如此一想,她的心态竟是更加平稳了些。
就难得的抢在贾政之前对贾母表态了:“老太太,媳妇也不说这事如何或不如何了,只一点——大老爷既然已是将这事儿告发于公堂之上了,那媳妇自然也是不便于亲身为自己一述清白的,故而还望老爷老太太为媳妇辩驳一二,媳妇自是衔草结环无以为报!”
于是也换得贾母惊奇的一督——便他她之前心中已是有些想法了吧,此时也不免因王夫人难得的‘乖顺’而吓到溃不成形了。
为了对方这简直是反常的乖顺:
……王夫人能亲自去公堂上走一遭证明自己的清白吗?
自然是不可能的。别说贾家了,但凡要些脸面的人家,都没有这样叫家里女人抛头露面受人嘲讽的道理的。
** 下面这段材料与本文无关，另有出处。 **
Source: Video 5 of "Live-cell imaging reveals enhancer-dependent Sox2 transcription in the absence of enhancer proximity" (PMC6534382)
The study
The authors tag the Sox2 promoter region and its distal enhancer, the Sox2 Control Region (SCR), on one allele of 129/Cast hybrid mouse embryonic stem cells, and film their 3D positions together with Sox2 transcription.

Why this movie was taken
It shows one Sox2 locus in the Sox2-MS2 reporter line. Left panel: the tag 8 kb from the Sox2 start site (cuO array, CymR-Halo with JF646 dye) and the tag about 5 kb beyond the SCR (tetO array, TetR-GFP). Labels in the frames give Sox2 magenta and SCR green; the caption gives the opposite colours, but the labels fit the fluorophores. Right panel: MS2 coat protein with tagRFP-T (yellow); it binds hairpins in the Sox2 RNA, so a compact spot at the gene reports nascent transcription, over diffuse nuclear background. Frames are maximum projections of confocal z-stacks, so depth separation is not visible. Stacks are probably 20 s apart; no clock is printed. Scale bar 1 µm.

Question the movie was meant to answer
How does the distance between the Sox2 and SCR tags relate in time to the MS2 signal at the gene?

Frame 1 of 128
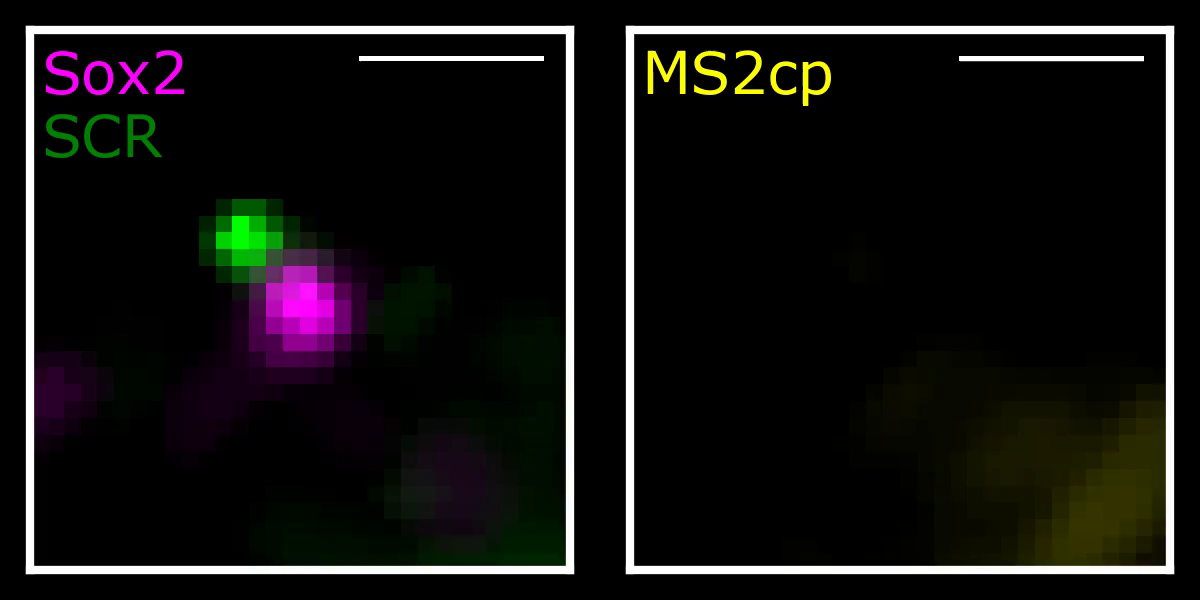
Sox2 encodes a transcription factor that keeps embryonic stem cells pluripotent, and in these cells its expression depends largely on the SCR, an enhancer cluster roughly 100 kb downstream on the same chromosome. Other work shows that the SCR binds pluripotency factors and that deleting it sharply lowers Sox2 output, but how it passes its activity to the promoter is less clear. Stable looping, brief contact and action across a gap predict different relations between distance and transcription. Here CymR and TetR mark DNA near the two elements on one allele, while coat protein gathers on hairpins in new Sox2 RNA, so the movie can test whether the tags draw together before or during a transcriptional burst.

At the start, the allele holds its two ends apart and shows no detectable transcription. The Sox2 and SCR tags form separate foci whose centres lie about 0.5 µm apart in projection, a minimum because depth is collapsed. Coat protein forms no clear spot at the gene; its only obvious signal is a diffuse haze away from the locus, probably unbound protein in the nucleus. The promoter is probably between bursts, although a few nascent transcripts could go undetected. One frame cannot link this silence to the separation.

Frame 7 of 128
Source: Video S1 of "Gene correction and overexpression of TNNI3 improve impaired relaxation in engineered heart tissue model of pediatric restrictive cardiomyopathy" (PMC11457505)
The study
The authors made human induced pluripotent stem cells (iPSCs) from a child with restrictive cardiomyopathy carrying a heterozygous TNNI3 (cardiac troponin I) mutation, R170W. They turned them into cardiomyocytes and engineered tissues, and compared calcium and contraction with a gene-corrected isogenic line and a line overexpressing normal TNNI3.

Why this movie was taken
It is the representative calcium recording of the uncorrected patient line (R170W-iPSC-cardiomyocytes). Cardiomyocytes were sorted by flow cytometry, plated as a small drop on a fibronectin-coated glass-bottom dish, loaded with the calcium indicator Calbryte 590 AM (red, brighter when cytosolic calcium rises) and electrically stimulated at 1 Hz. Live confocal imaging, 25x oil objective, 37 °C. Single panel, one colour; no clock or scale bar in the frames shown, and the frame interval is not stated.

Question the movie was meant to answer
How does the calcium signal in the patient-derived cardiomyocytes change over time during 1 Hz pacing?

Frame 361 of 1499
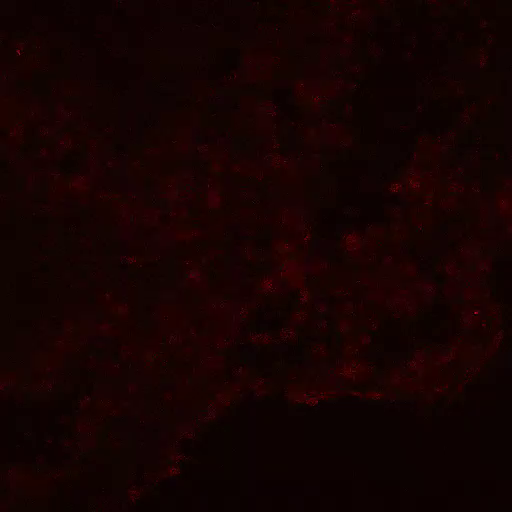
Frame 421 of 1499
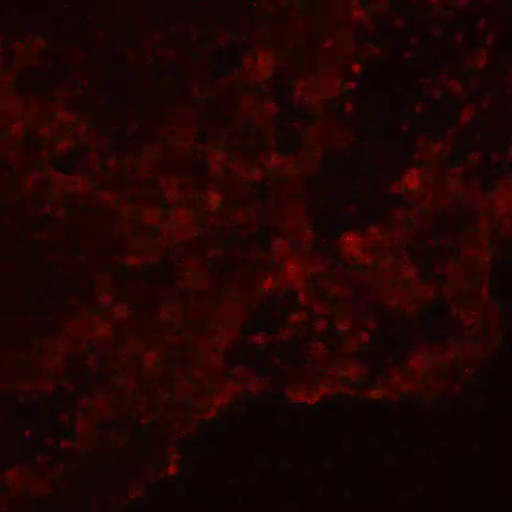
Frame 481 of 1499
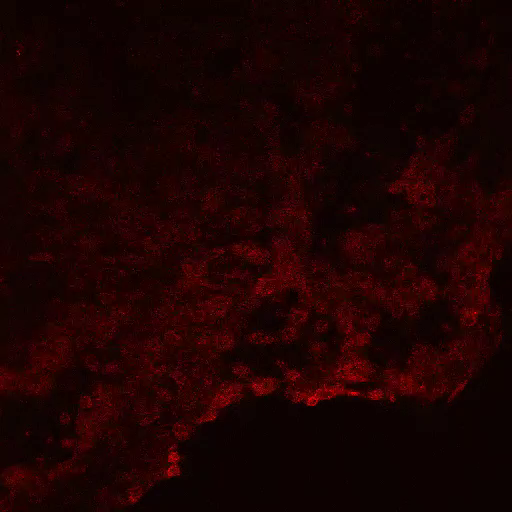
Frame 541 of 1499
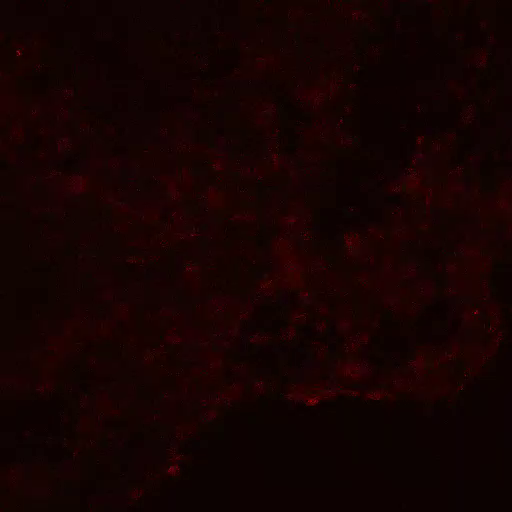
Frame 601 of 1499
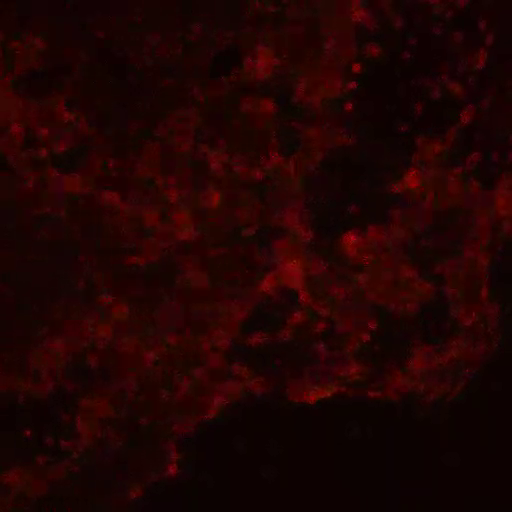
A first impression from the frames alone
The edge spot's extra calcium flashes seem locked to the paced beat: first at about 0.5 to 0.65 s after the upstroke, sometimes again about 0.3 s later. The notes report repeated local flashes but not their timing. Taking upstrokes every 90.3 frames (about 28, 118, 209 ... 1473), sampled bright moments at 257, 442, 535-541, 621, 706, 800, 985, 1070, 1156, 1255 and 1432 fall about 44 to 62 frames after the preceding upstroke, or 0.48 to 0.68 s if a beat is one second. Others fall later, at 283, 471, 557, 1201 and 1456, about 0.8 to 0.98 s after the upstroke. Several of these follow an earlier flash in the same diastole: 257 then 283, 442 then 471, 541 then 557, 1432 then 1456. Random sparks should be scattered through diastole. A roughly fixed delay would fit a store that refills after each paced release and then discharges locally, perhaps oscillating until the next stimulus: a confined delayed after-release that does not excite its neighbours. Inference: sampling is sparse, flashes during the transient would be hidden, and relaxation could move a bright edge fold through focus at a fixed phase.

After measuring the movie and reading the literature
One edge spot flashes calcium between paced beats
In one small spot on the edge of the patient heart-cell sheet, calcium flared up on its own after each of 16 paced beats, first about half a second after the beat began and then once or twice more, while the tissue beside it stayed quiet.

Three things should come first. The cause is untested: there is no receptor block, voltage recording or contraction block. The evidence is one spot in one movie. And the plainest test, flash phase against a uniform spread, does not reject uniformity.

What is seen is clear. On the free edge of the patient-derived sheet a small spot flashes two or three times in 16 of 16 complete diastoles, 37 flashes in all. They reach about half the paced response and last about 72 ms, while tissue to left and right stays quiet. The first reader's sparse sampling understated this: the repeat is the rule.

Is it tied to the beat? The first flash comes 0.535 s after the upstroke with SD 48 ms, tighter than an unlocked oscillator would give (p 0.002-0.025). Shuffling each diastole in time removes the peak (p below 0.001), in each half of the movie too (p 0.003-0.044). Against this, the tight timing needs the smaller flashes; with only large ones the scatter rises to 81-128 ms. Later flashes follow at 0.22-0.26 s and are not themselves locked. So the first flash is probably timed by the beat, and the later ones may simply follow it.

Is it calcium? A front crosses the spot the same way in 19 of 24 large flashes, tested with each flash left out (p = 0.00006); five run otherwise. The surround does not brighten and the dark rim does not change, which speaks against the edge sliding or folding into view. Larger flashes follow longer gaps (rho 0.55-0.61), as recovery of a store or its channels would give. The companion prediction, a larger paced release after a longer pause, was not significant. A confined calcium wave is the best reading; store refilling is inference, and a free-running oscillator in a poorly coupled cell remains open.

Elsewhere, two edge sites in the TNNI3-overexpressing movie flash without significant locking. The isogenic field shows none, although injected flashes were detected. One field per line cannot speak to the mutation.

The two calcium figures, the graphical abstract and the supplement figures show no such events, nor do the passages read. Nearest known are time-clustered diastolic releases in drug-treated rat trabeculae paced at 1 Hz. What is left is a single unreported human example of a known kind, worth a multi-field and receptor-block test.

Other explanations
1) Edge fold moving through focus: about 0.07. Against: 19/24 share an internal direction, outside ring unchanged, surround does not rise, 2-3 flashes per diastole. For: no calcium-insensitive channel; z motion cannot be excluded.
2) Free-running roughly 4 Hz oscillator in a poorly coupled, nodal-like or injured cell, not reset by pacing: about 0.25. For: uniform-phase tests not rejected, late flashes not locked, larger flashes alone not tightly timed, edge location. Against: circular shift in 4 of 4 half-sets and first-latency SD at thresholds 15-30.
3) Action potentials in an uncoupled cell, not store release: about 0.1. A front inside the spot argues against; voltage not measured.
4) Noise or compression: below 0.01; the left and right neighbours give 0-1 events.
5) A mutation effect: untested; one field per line, and flashes also occur in the TNNI3-overexpressing movie.

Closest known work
PMC6062622 (opened), the nearest: rat trabeculae paced at 1 Hz with caffeine and isoproterenol show up to three extra contractions per diastole, clustered at 310, 578 and 702 ms after a refractory gap, with confocal waves in only some cells. Same: repeated time-clustered diastolic release after each paced beat. Differs: rat tissue, drug-induced, many cells synchronised, earlier first event. Left as new: one edge spot in human TNNI3-R170W iPSC cardiomyocytes, no such drug named in the Methods passages read.
PMC3567046 (opened): hiPSC-cardiomyocyte sparks repeat at the same site but are called stochastic; FDHM 31 ms against about 72 ms here; no phase locking in the passages read.
PMC5612473 (opened): sinoatrial local releases timed from the preceding upstroke; different cell, spontaneous beating.
PMC8269190 (opened): RyR2-mutant mouse slices, waves after pacing stops, neighbours join in; here they do not.
PMC9061684 (opened in part): troponin-T mutant iPSC cardiomyocytes, buffering and alternans; different event.
Not opened, search hits only: PMC8718794, PMC6036197.

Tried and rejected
Uniform-phase KS and Rayleigh: not significant. First-latency SD with large flashes only: wide. Independent locking of the late flashes: not significant. Paced amplitude against pause since last flash: not significant, though single beats looked striking. Beat locking in S8: not significant. Mean FWHM of 98 ms had outliers and was replaced by the median. Front timing during the paced upstroke: unresolved (0.26 +/- 1.4 samples). A separate cell in S8 firing on every second beat is a 2:1 response, not this. Flashes during the paced transient were excluded as undetectable.

可要说王夫人也就真的会因此没有法子只能任由贾政……和贾母搓揉?
却是更好笑了好吗!
自入贾家以来,这女人什么时候抛头露面过?不也一样混成了贾母之下的贾家第二‘势力’吗?不说贾政那个蠢的被她玩弄于股掌之间,只说贾赦这个混不吝的,不也同样只能借助‘胡搅蛮缠’才能勉强在她面上争上一争?
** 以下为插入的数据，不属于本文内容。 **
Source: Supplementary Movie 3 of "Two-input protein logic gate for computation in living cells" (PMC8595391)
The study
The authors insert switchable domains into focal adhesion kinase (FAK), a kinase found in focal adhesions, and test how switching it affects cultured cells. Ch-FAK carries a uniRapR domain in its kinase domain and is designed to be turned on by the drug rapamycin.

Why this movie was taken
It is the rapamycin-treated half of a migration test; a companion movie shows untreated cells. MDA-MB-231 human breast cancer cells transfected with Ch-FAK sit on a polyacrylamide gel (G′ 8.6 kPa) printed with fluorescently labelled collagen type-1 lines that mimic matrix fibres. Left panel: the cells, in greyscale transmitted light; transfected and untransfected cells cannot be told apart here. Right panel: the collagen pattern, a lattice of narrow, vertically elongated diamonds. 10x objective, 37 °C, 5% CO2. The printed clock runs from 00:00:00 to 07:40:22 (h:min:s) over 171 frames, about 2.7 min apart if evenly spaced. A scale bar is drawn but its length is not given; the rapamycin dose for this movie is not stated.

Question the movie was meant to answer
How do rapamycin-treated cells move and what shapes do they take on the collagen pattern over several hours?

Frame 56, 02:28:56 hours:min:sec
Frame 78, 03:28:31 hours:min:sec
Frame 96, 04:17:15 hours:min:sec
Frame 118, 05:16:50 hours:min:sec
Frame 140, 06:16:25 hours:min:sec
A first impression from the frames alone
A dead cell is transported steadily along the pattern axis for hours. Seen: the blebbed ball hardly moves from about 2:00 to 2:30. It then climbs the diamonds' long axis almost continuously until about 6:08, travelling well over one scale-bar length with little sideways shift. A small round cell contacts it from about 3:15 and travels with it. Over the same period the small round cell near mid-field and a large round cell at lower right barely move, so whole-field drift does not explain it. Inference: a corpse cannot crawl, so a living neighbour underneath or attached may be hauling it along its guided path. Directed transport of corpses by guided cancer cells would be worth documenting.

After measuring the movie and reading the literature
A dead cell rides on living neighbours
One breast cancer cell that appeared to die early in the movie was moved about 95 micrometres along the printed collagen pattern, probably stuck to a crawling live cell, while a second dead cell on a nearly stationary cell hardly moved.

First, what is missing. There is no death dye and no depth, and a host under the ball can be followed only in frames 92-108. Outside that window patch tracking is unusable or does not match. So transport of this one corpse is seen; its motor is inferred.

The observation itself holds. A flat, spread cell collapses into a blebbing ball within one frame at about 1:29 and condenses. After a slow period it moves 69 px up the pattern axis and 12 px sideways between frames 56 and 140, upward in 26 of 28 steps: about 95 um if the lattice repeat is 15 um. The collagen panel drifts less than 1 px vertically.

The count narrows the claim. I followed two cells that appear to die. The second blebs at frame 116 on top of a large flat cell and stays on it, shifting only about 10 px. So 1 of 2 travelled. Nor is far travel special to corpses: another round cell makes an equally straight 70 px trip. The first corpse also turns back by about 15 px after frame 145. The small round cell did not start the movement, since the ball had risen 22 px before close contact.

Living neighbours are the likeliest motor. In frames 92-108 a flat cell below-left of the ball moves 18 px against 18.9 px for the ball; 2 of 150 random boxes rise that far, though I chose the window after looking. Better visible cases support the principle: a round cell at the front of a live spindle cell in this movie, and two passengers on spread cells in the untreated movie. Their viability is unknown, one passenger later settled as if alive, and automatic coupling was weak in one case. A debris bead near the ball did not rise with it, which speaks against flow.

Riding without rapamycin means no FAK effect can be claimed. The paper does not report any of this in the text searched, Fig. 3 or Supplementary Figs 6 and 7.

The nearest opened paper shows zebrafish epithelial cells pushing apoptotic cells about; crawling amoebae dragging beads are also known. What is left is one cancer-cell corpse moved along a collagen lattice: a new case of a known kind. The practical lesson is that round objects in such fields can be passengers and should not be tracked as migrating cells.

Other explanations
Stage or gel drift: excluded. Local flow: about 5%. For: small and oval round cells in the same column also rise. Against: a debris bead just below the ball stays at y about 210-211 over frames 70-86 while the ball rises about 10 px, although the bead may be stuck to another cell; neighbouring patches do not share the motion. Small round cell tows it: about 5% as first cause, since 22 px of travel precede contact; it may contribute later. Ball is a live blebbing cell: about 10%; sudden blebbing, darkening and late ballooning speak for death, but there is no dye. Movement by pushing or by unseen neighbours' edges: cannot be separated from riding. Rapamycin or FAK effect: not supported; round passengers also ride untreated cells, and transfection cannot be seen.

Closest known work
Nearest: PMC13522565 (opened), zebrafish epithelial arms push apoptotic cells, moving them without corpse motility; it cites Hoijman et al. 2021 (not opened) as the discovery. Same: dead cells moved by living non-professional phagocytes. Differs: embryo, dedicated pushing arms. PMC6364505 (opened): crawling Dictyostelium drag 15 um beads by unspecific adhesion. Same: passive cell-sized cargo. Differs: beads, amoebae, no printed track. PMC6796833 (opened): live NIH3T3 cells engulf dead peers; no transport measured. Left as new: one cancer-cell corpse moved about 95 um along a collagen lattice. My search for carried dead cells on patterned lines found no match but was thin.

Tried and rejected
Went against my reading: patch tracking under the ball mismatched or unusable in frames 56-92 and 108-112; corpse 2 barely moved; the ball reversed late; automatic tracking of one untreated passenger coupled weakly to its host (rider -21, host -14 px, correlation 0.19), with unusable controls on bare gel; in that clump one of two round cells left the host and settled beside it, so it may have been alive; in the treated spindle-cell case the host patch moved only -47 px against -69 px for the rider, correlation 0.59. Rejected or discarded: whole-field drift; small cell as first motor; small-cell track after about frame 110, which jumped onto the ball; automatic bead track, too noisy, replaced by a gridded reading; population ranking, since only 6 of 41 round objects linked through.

虽其间也多少有来自贾母的支持吧,但王夫人不也同样有本事一面靠着贾母这堵高墙一面狠挖贾母的墙角?换个人又能有这么大的本事了?
所以,当现在的王夫人抢先摆出了一副弱者的姿态”时,也由不得贾母不想多些了吧?
就道:“老二媳妇,我们一家子人难道还会说两家子话不成?便珠儿去了,这宝玉不也是个好的吗?你又何必想些有的没的?且一齐将眼前这些破事儿撕撸了,咱们也好乐呵呵的等着享宝玉的福气!”
当即就听得王夫人只能用一副感激涕零的神情来遮掩自己眸光中的冷厉了。